Feminism and #MeToo and all that. But she couldn’t help it.
She felt like the exception, like those movements were talking about other women and not her.
“Now, I have something to ask you,” Morgan began. She fanned tears from her face and took Avery’s hands. “Will you be my maid of honor?”
Avery’s jaw dropped slightly. Part of her had thought she’d be excused from this massive responsibility when it came time for Morgan’s wedding, because Morgan’s childhood friend Kim was an event planner and loved doing this kind of thing.
Avery also hoped that Morgan wouldn’t put her in the line of fire so soon, in front of all the people who thought she’d cheated on Ryan.
What happened senior year didn’t happen that long ago, and their group of friends still wanted nothing to do with her, while of course Noah hadn’t suffered at all from the fallout.
He was lucky his head was down when they were in that bedroom at the party, that Avery’s face was the only one visible through that crack in the door.
Everyone thought she’d hooked up with Ronald Archibald, the rando nobody was friends with who only lived in that room because he needed housing.
Nobody knew it had been Noah sucking the life out of her.
Avery tensed. “Are you sure? I—I’ve never even been to a wedding before. I don’t know the first thing about being a maid of honor.”
“Of course I’m sure!” Morgan’s face was wide-open, earnest. “And you’ll learn. It’s not like you’re doing everything by yourself. I’ll be with you.”
“But what if I mess everything up? What if I forget to pick up your garter or something? Do brides even wear garters anymore?”
Morgan laughed. “You won’t mess anything up. You’re super responsible.” She paused, then backtracked. “Well, you’re capable of being responsible. I’ve seen it. You just gotta … I don’t know. Tap into that again.”
Avery bit her cheek, piercing the tender flesh with her teeth.
Maybe there once existed a version of Avery who was responsible, a girl who used to read novels and spend her weekends going to brunch and was generally just normal.
But now Morgan was making a huge mistake.
Avery was the girl whose credit card got declined for a four-dollar coffee at Starbucks, who let her houseplants wither and die from lack of watering, who got both a pregnancy scare and a gonorrhea diagnosis from the same one-night stand.
She was different now.

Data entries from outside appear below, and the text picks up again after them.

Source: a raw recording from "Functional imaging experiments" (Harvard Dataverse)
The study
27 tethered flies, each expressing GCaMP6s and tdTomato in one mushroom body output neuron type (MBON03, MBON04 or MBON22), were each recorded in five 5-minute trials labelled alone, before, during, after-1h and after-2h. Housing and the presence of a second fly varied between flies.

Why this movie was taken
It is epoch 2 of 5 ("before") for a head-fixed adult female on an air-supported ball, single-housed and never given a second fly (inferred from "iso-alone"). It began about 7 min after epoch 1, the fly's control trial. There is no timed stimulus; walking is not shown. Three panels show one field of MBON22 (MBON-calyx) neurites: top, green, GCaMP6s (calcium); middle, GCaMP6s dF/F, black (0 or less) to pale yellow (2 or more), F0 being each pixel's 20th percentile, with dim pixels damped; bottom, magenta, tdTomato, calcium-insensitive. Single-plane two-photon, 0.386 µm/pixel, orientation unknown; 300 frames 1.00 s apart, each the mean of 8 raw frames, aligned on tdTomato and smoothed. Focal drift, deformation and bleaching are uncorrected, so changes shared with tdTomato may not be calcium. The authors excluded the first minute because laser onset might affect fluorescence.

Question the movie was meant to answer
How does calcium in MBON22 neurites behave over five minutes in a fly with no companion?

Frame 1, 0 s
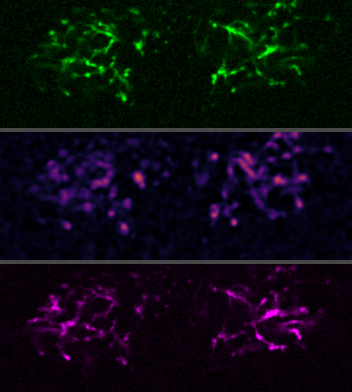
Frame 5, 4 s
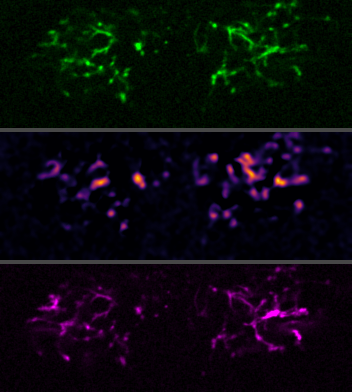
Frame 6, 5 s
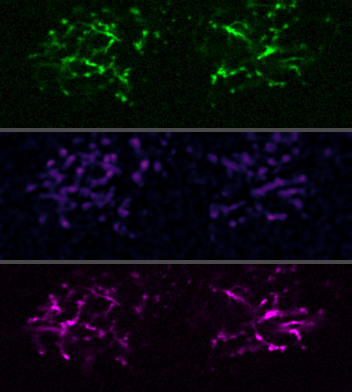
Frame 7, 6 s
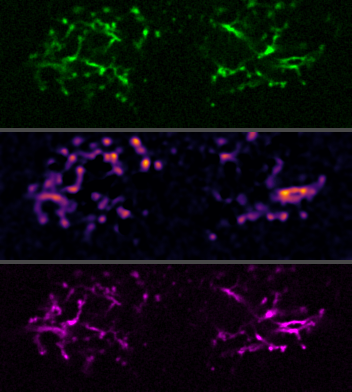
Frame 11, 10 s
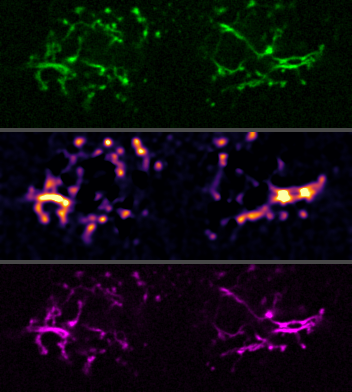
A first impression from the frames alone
Two neurite classes on each side: low-ratio lateral branches that swing in calcium, and high-ratio medial branches that do not. Lateral branches repeatedly gain and lose GCaMP6s while their tdTomato changes little (71-77, 107-113, 146-152, 273 s). Oblique, medial and peripheral neurites change GCaMP6s only in step with tdTomato. The notes put the medial GCaMP6s/tdTomato ratio at about three times the lateral one, even at lateral peaks, and report the same division in this fly's first and third recordings. One MBON22 per hemisphere does not obviously predict this. Possible causes (inference): a second neuron labelled by the driver, neurites with chronically high or saturating calcium, or real dendrite/axon or branch compartments. If it is a second cell, whole-field averages called MBON22 would mix an active and a steady cell, which bears directly on the study's measurements.

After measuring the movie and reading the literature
Steady and fluctuating neurites mixed in one recording
In all five recordings of one fly labelled for a single brain neuron type, the glowing branches fall into two sets on both sides of the image: one whose calcium signal rises and falls together on the two sides, and a greener set that stays nearly flat, so the recordings may mix two kinds of cell, although no branch was traced to a cell.

The claim needs three tests that could not be run: tracing to cell bodies, single-cell labelling, and other MBON22 flies. What follows is one fly, five of five epochs.

The movie was meant to show MBON22 calcium in a fly without a companion, but the labelled neurites behave as two populations. The GCaMP6s/tdTomato ratio has two modes 4.15-fold apart, with 6% of pixels between; pixels matched for tdTomato brightness still split. Low-ratio pixels are lateral in both arbors, high-ratio pixels medial and peripheral.

Lateral branches swing 2.2-fold in ratio, and fast variation is about ten times the medial one, with a medial-on-lateral slope of 0.006. Adding 5% of the lateral signal to the medial trace would have been noticed in this movie (r 0.49 against 0.06), though not reliably in epochs 4 and 5. Time courses from the opposite side recover the ratio classes, with or without intermediate pixels.

Lateral branches of the two sides move in lockstep (r 0.989-0.997, 5 of 5 epochs), also with separate backgrounds. One-second averaging hides faster lags. Lockstep fits a bilaterally projecting cell, as described for MBON22 terminals (PMC4273437), or strong shared drive. The classes mirror each other across the midline, which argues against left and right MBON22 as the two sets.

Several measurements go the other way. The medial ratio shares a small fluctuation between sides. Slow trends correlate about 0.5 with lateral in epochs 4 and 5 and about -0.5 in epoch 1. Lateral ratio correlates with tdTomato in epochs 1-3, so some focus or bleed-through contributes; and only 28-42% of intermediate pixels lie near both classes. Bleed-through cannot be rejected for the left side of epoch 3.

Rigid alignment, frame averaging and smoothing could blur borders and hide fast events, but are not expected to create a ratio split that repeats in both halves of every movie. A single plane cannot show where branches join.

A second labelled cell type is the best explanation (about 70%, inferred); compartments of one cell (15%) and left/right homologues (10%) remain. Off-target labelling is a known hazard of such drivers, so what is new is this instance.

A mask over all neurites would swing 0.25 log units in green where lateral branches swing 0.79, since 67% of the light is medial. Whether the authors' masks mixed the sets is unknown: the record is silent and the paper was not found.

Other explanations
(a) Compartments of one MBON22, about 15%. For: one cell type was intended; slow trends correlate in epochs 4-5. Against: almost no fast coupling, 3.4-4.2-fold ratio difference; it needs chronically high calcium beside freely swinging branches. The medial first-minute rise may be headroom or laser photophysics, so saturation is not settled.
(b) The two sets are left and right MBON22, each bilateral, one unhealthy or differently expressing, about 10%. For: explains lockstep and a flat bright set. Against: mirror-image homologues should swap territories across the midline, yet crossed overlap is near zero or negative in 5 of 5 epochs. Survives if the arbors are anatomically unusual.
(c) Focus, motion, scaling, clipping, bleed-through, smoothing or shared background, under 5%. Against: focus index r 0.03-0.18, separate backgrounds leave the result unchanged, clipping 0.4-1.5%. For a contribution: lateral ratio correlates with tdTomato in epochs 1-3, and left green-to-red slopes reach 0.56 raw (epoch 1) and 0.31 partial (epoch 3) against medial R/G 0.47 and 0.36.
(d) Whether the medial set is silent or has chronic high calcium cannot be told here.

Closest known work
Nearest, PMC4273437 (opened, passages): one MBON-calyx per hemisphere, in MB622B and MB242A; dendrites in calyx, pedunculus and lateral horn, terminals bilateral in the crepine; off-target cells vary with reporter insertion. Same: bilateral projection, driver caveat. Differs: anatomy only, no calcium, and no second cell named for MB622B in the passages read.
PMC4273436 (opened): MB622B expresses in MBON-calyx; no recordings of it in the passages read.
PMC7909955 (opened): MBON22 is listed; nothing on its activity in the passages read.
PMC10945696 and PMC11778931 (opened): no match for MBON22.
PMC7582864 (opened): social experience and Kenyon cells.
PMC7541083 (abstract only): spatially localised activity in the APL neuron, a precedent for compartments; different cell, local stimulation.
Left as new: the measured two-class calcium and ratio split in one fly's MBON22 recordings.

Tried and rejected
Focus or shape change as driver (r 0.03-0.18). Shared background as the source of lockstep (separate backgrounds: r 0.989-0.997). Mask threshold and exclusion of intermediate pixels (AUC 0.976-1.000). Class assignment unstable in time (100% agreement between halves). Brightness as cause of the split. Circularity (opposite-side time courses recover classes). Left v right homologues (mirror test; unlikely, not excluded). Medial tdTomato as bleed-through: partial slope 0.12-0.18 in 9 of 10 side-epochs v medial R/G 0.34-0.47; epoch 3 left is 0.31 v 0.36, so not rejected there.

Someone she hardly recognized.
Morgan folded her hands in front of her chest, pouting. “Please?”
Avery studied Morgan, her last remaining friend in the world.
After Ryan broke up with her, Avery made it clear to Morgan that she didn’t want her to pick sides, and Morgan did her best to stay friends with everyone.
She forgave Avery for sleeping with Ronald while understanding why everyone else wouldn’t.
And it wasn’t like Avery corrected anyone’s version of events of what happened that night.
She could never say out loud the terrifying things that Noah did to her. That would just make them real.